* TASK GOAL: Using the records below, copy exactly the part that opens with the line holding "It is example" and closes with the line holding "Frame 24, 9.0 sec", minus the pictures.

* Saved entries:
=== Begin Enclosure ===

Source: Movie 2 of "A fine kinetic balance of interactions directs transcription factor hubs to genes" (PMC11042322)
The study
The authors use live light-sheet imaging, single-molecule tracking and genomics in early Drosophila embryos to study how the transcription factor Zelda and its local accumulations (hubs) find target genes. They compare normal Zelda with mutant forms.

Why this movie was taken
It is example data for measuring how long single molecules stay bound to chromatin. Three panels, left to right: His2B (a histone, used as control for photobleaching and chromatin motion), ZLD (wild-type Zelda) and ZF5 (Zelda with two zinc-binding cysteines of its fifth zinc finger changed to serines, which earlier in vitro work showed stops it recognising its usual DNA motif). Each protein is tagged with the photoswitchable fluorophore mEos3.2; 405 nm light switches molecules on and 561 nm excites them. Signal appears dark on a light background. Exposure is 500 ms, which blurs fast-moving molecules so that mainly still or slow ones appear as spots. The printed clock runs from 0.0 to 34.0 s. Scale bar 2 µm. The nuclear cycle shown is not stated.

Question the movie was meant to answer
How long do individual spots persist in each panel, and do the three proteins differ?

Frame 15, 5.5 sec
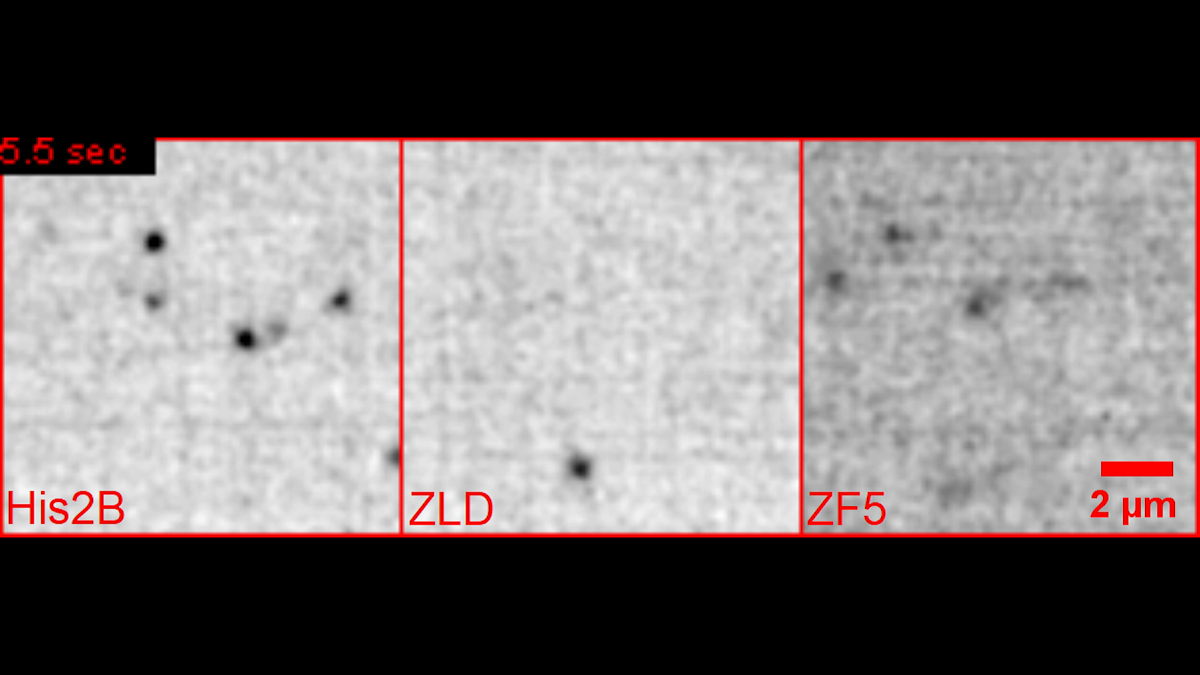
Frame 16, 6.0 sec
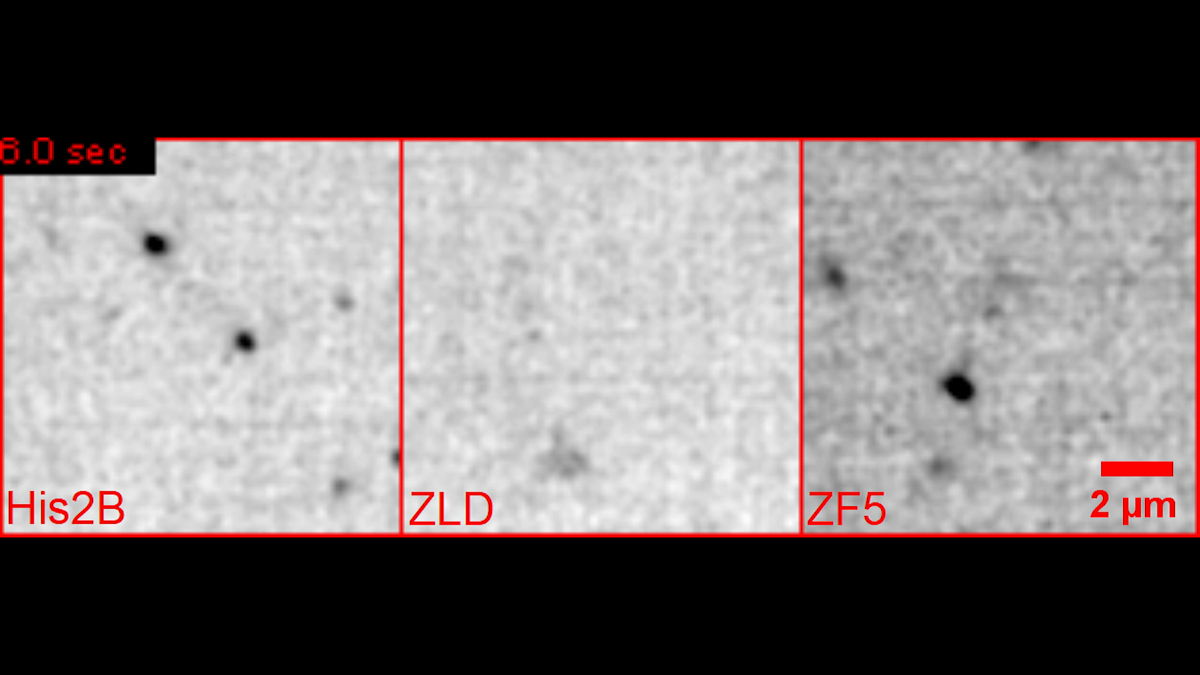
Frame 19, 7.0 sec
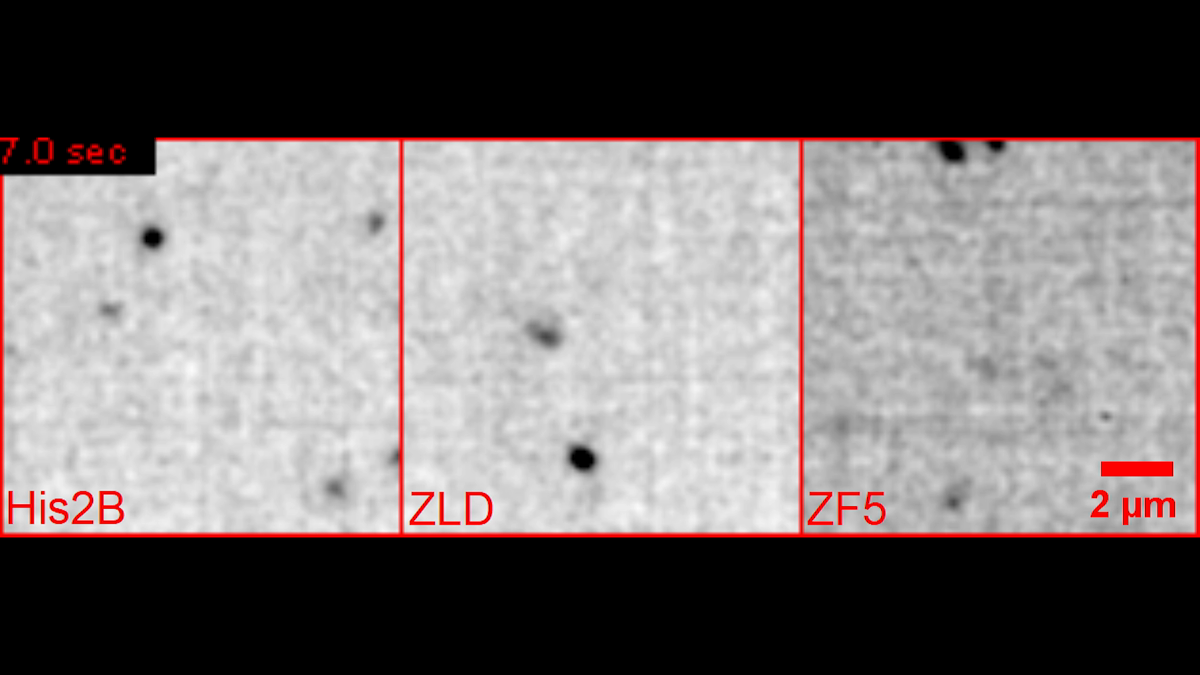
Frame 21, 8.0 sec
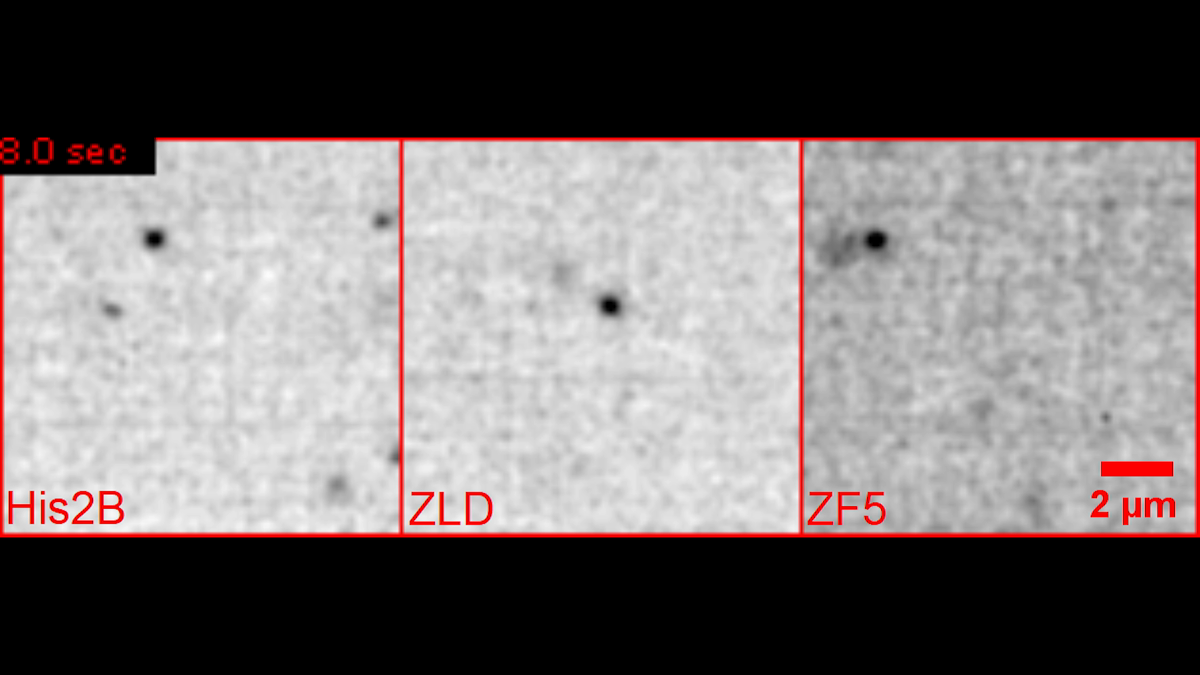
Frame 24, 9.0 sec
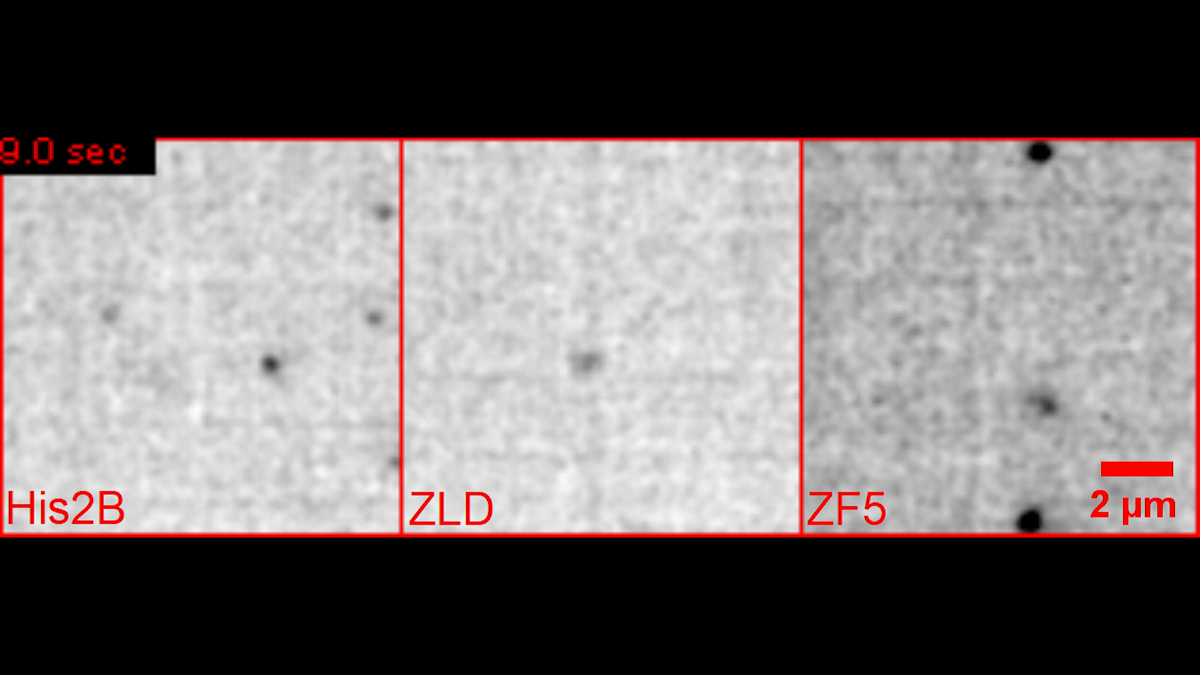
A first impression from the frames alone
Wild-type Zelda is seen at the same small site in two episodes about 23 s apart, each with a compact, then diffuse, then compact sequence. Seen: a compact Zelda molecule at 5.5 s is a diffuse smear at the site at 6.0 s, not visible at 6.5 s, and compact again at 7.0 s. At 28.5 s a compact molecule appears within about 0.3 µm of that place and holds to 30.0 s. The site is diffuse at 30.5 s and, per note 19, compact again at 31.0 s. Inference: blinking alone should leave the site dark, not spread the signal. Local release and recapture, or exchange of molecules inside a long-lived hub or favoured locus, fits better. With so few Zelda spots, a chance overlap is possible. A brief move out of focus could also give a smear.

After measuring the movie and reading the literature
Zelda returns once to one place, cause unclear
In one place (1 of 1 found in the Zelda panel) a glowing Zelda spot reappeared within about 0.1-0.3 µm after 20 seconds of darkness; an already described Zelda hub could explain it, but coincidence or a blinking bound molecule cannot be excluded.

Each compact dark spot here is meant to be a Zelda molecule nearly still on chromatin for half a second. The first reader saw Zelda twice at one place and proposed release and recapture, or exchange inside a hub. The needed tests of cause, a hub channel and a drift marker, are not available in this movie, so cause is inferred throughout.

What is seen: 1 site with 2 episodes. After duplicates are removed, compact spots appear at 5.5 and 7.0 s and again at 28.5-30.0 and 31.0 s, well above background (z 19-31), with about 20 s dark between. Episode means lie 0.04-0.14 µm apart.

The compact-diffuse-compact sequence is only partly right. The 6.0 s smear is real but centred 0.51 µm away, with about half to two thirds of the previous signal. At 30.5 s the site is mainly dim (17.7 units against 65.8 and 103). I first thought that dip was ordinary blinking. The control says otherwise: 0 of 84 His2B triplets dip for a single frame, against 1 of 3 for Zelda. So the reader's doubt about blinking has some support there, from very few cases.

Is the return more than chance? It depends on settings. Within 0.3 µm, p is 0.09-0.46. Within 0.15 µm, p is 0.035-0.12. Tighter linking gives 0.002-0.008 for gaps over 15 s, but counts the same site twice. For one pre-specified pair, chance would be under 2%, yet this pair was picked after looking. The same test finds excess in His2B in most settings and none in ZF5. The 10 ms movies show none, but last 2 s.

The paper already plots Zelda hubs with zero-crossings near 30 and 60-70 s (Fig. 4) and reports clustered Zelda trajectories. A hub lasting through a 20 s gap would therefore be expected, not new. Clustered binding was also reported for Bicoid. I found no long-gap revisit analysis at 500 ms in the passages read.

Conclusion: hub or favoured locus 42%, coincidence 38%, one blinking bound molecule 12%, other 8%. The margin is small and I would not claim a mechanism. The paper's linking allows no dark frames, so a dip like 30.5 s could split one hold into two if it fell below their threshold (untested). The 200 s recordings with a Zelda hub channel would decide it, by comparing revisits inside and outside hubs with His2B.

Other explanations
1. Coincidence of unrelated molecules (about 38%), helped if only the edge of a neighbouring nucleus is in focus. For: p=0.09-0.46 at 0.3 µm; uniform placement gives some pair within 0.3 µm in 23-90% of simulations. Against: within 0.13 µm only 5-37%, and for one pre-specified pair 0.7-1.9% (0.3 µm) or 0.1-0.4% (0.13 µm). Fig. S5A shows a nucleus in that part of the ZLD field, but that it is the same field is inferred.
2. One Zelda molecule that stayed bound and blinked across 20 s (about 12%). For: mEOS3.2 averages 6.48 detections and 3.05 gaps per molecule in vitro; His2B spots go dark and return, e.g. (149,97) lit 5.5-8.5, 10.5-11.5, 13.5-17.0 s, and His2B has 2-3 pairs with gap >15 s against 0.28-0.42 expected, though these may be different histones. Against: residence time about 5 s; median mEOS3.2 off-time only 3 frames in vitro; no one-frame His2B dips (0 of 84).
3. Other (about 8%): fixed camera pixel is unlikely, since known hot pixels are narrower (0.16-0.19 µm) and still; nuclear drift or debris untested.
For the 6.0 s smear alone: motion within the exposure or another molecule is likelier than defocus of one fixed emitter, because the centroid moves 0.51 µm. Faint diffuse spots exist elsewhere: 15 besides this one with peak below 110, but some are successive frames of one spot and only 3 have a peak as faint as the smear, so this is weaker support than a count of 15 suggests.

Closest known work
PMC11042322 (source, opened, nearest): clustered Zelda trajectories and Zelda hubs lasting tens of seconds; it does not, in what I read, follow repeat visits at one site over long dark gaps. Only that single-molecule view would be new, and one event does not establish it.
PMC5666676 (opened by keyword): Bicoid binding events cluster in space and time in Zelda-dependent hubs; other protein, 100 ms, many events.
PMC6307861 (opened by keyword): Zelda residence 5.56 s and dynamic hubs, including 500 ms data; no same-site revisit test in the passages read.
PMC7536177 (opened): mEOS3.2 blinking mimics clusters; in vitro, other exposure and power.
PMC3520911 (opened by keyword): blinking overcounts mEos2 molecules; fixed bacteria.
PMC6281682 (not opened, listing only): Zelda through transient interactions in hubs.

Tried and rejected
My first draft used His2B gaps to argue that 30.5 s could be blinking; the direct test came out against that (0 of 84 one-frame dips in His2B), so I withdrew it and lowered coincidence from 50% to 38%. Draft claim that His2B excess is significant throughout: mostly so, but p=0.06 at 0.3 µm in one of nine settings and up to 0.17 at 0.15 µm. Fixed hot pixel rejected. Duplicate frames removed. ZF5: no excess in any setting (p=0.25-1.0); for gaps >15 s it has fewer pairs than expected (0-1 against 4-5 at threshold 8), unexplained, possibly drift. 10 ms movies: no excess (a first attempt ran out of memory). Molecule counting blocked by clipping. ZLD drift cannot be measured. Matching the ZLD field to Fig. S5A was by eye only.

=== End Enclosure ===

* SOLUTION TO THE PROBLEM:
It is example data for measuring how long single molecules stay bound to chromatin. Three panels, left to right: His2B (a histone, used as control for photobleaching and chromatin motion), ZLD (wild-type Zelda) and ZF5 (Zelda with two zinc-binding cysteines of its fifth zinc finger changed to serines, which earlier in vitro work showed stops it recognising its usual DNA motif). Each protein is tagged with the photoswitchable fluorophore mEos3.2; 405 nm light switches molecules on and 561 nm excites them. Signal appears dark on a light background. Exposure is 500 ms, which blurs fast-moving molecules so that mainly still or slow ones appear as spots. The printed clock runs from 0.0 to 34.0 s. Scale bar 2 µm. The nuclear cycle shown is not stated.

Question the movie was meant to answer
How long do individual spots persist in each panel, and do the three proteins differ?

Frame 15, 5.5 sec
Frame 16, 6.0 sec
Frame 19, 7.0 sec
Frame 21, 8.0 sec
Frame 24, 9.0 sec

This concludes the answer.